La solemnidad con la que se toma el juicio y castigo de esta humanidad es la misma solemnidad y seriedad con la que debemos comprender la rebeldía. Que triste, que fin tan triste.

Este solemne juicio de Dios termina hasta en el capítulo veinte, como vemos aquí.

Apocalipsis 20

11 Luego vi un gran trono blanco y a alguien que estaba sentado en él. De su presencia huyeron la tierra y el cielo, sin dejar rastro alguno. 12 Vi también a los muertos, grandes y pequeños, de pie delante del trono. Se abrieron unos libros, y luego otro, que es el libro de la vida. Los muertos fueron juzgados según lo que habían hecho, conforme a lo que estaba escrito en los libros. 13 El mar devolvió sus muertos; la muerte y el infierno devolvieron los suyos; y cada uno fue juzgado según lo que había hecho. 14 La muerte y el infierno fueron arrojados al lago de fuego. Este lago de fuego es la muerte segunda. 15 Aquel cuyo nombre no estaba escrito en el libro de la vida era arrojado al lago de fuego.
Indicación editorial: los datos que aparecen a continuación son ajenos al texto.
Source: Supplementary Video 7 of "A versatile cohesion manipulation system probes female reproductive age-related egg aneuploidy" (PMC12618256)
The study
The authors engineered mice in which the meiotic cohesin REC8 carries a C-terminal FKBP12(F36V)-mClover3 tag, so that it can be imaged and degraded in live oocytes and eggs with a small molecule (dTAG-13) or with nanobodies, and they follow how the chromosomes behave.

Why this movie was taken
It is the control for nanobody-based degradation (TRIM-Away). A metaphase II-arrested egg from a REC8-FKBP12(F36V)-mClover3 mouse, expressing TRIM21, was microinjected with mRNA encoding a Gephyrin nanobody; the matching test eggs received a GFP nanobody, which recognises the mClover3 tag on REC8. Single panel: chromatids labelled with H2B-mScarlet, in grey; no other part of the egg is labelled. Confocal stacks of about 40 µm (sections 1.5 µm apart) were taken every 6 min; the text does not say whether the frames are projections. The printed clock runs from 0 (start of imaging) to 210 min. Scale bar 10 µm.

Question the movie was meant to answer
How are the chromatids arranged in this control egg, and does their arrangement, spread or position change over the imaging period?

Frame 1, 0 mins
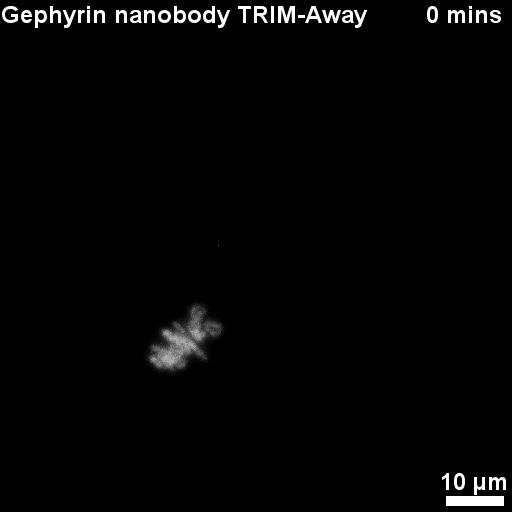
The egg is arrested at metaphase II, with chromosomes that are still pairs of sister chromatids, gathered in one cluster. From other work, REC8 cohesin that survived anaphase I around the centromeres holds these sisters together, so spindle microtubules pulling them toward opposite poles build tension instead of separating them. EMI2 restrains the APC/C, which keeps separase inactive until fertilisation; only then is REC8 normally cleaved and the sisters released.

TRIM-Away bypasses that control: TRIM21, a ubiquitin ligase, is brought to whatever the nanobody binds and sends it to the proteasome. Here the nanobody recognises gephyrin, best known as a synaptic scaffold, so REC8 should be spared. The egg therefore tests whether injection, TRIM21 and imaging by themselves disturb the chromatids.

At the start, H2B-mScarlet shows a single group about 13 µm long, with rod-like arms projecting across its long axis, as expected of a metaphase plate seen roughly side-on. The spindle, unlabelled, probably runs across that axis. The chromosomes at one end splay a little from their neighbours, but none lies far away and there are no two separating sets. This fits intact cohesion, although individual sister pairs and REC8 itself cannot be seen.

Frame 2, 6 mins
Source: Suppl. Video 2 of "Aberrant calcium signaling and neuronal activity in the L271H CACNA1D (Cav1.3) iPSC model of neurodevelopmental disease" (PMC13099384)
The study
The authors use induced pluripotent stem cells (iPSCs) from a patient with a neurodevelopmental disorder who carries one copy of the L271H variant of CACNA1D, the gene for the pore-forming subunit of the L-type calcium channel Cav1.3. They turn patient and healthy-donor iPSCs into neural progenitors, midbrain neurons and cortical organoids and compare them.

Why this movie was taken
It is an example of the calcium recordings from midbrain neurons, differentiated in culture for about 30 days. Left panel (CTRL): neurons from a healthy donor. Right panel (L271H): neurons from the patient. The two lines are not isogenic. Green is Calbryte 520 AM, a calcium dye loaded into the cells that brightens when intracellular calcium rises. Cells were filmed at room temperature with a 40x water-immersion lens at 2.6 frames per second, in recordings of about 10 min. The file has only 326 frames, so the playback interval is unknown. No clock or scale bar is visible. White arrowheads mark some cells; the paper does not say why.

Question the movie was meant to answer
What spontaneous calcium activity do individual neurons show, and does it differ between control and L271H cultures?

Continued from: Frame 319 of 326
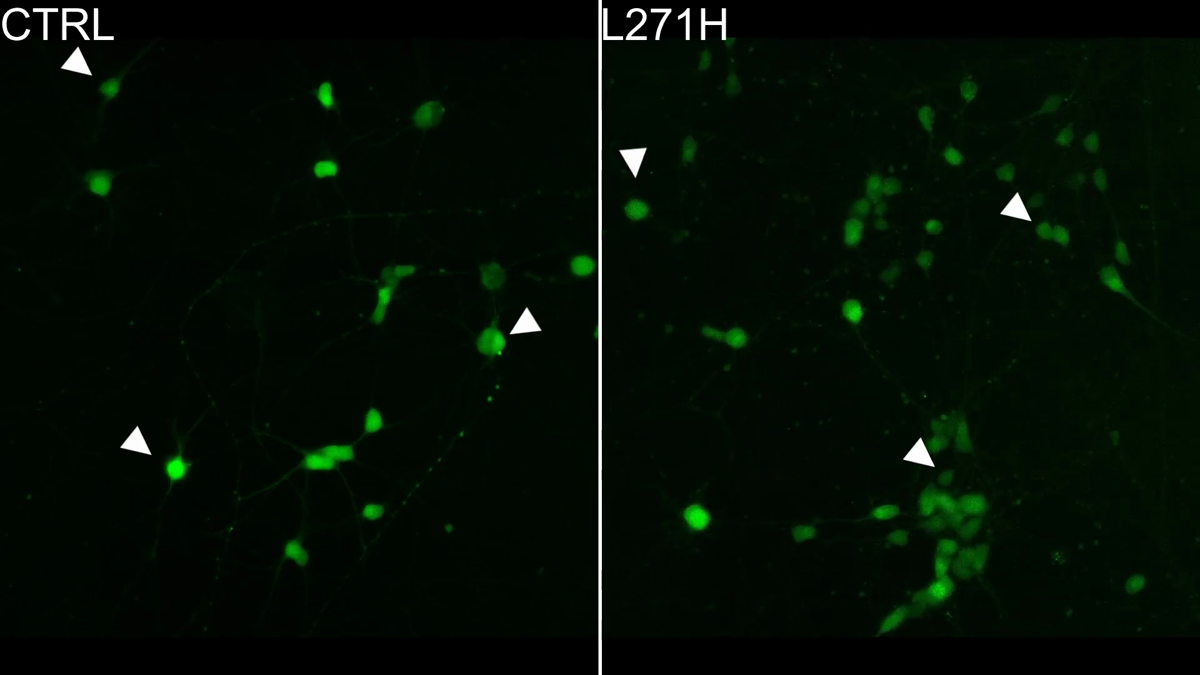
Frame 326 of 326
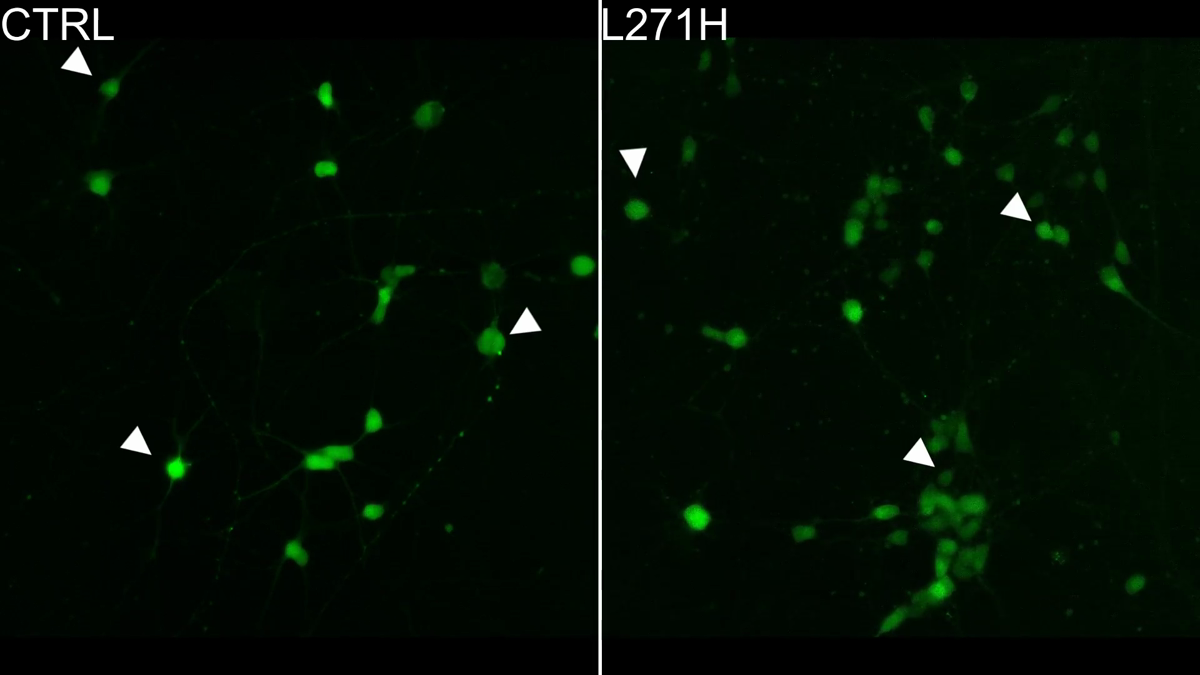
The branched, marked control neuron is still clearing its previous load when it fires again. Its soma dims to frame 320, then soma and branches brighten at 321 to 322, and the branches are empty by 324 while the soma is still fading at 326. Refiring about six frames after the last onset, before full recovery, again suggests that varying drive rather than clearance sets its spacing. The bilobed soma peaks at frame 320 and drains, and the right-hand marked soma clears its frame 318 load.

In the patient culture, the paired neuron brightens over the last two frames by nearly half while the neighbour touching it barely changes. This is its sixth rise, onset only, since the movie ends before recovery.

Overall, single cells in both cultures generate mostly independent transients, without a visible network burst. The three marked control neurons and the bilobed cell each fire some 30 times or more, against four to nine clear events in each marked L271H cell. This field therefore gives no sign that L271H makes neurons fire more often; it suggests the reverse, but one field per line, with different density and non-isogenic donors, cannot establish it.

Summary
These human midbrain neurons admit calcium without being stimulated, probably when spike bursts open voltage-gated channels. Pumps, exchangers and stores then clear it. Store release could contribute. Several control neurons are active from the first frames to the last. The branched, marked cell fires about 35 times, at gaps of 3 to 28 frames (median 9), including a dense run at frames 243–265 and then silence until 293. The bilobed soma loads about as often and more regularly; the right-hand marked soma fires about 30 times, on one side only, and the upper marked soma shows about as many smaller rises. Somata lose half their load in about four frames, roughly 1.5 or 7 seconds depending on how the file was sampled.

Marked L271H neurons fire less often but throughout: the cluster-edge cell clearly near frames 10, 58, 73, 94, 110, 151, 169, 253 and 283, with weak rises near 183 and 219; the paired cell from 6, 66, 132, 205, 238 and 325; the round cell from 20, 98, 222 and 247. Neither culture shows a synchronous network burst, and onsets in different cells coincide no more than chance predicts.

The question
The movie answers this partly. It shows clearly that individual neurons in both cultures generate spontaneous, independent transients. The difference in tempo is plain and does not rest on one cell: the three marked control neurons and the bilobed cell each fire some 30 times or more, each marked patient neuron four to nine times. By one criterion applied to all somata, roughly 8 of 19 control cells and 9 of 49 patient cells show fast rises, though crowded patient cells are harder to separate. Nothing suggests that L271H increased event frequency here. Yet this is one field per line, and cell density, arrowhead selection and donor background also differ, so the movie cannot establish a genotype effect. Nor can this dye, without calibration, reveal a steady difference in resting calcium, and display limits and incomplete recovery in control cells make event sizes hard to compare.

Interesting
1. The branched control neuron's neurites lose calcium before its soma: half the signal goes in one to two frames, against about four (frames 121, 133, 178 and 229–237). Their high membrane-to-volume ratio probably speeds extrusion. I am moderately confident, because near-saturation could exaggerate the somatic lag. Faster imaging at lower gain, with pump or exchanger inhibitors, would test this.

2. Control cells keep different rhythms side by side. The branched cell is irregular, sometimes refiring before recovery (frames 163, 198, 232 and 321) and once silent for 28 frames, while the bilobed cell cycles steadily through that silence. Varying intrinsic or synaptic drive, rather than clearance, probably sets the timing. I am confident of the difference but not of its source. Patch recording during imaging, with synaptic blockers and then an L-type blocker such as isradipine, could separate the causes.

3. L271H events differ between cells. The paired and round cells often build or hold calcium for several frames (frames 21–25, 66–73 and 205–212), whereas the cluster-edge cell usually jumps within one or two frames and decays (frames 10, 151 and 169). Long spike trains, store release or slow channel inactivation could produce the plateaus. I am fairly confident of the shapes, with low confidence in the cause. Isradipine, store depletion and an isogenic corrected line would help.

Hay quienes dudan y se preocupan por saber si este juicio va a ser justo. Muy sencillo, “los muertos fueron juzgados según lo que habían hecho.” No se les juzga por otra cosa, sino “según lo que habían hecho.” Bajo esa norma, todos, incluyéndote a ti e incluyéndome a mi estaríamos condenados, esto es según lo que hemos hecho. Pero hay otro libro, que es el libro de la vida. El tener nuestro nombre escrito allí nos exenta de la muerte de la humanidad rebelde, nos exenta de la muerte segunda.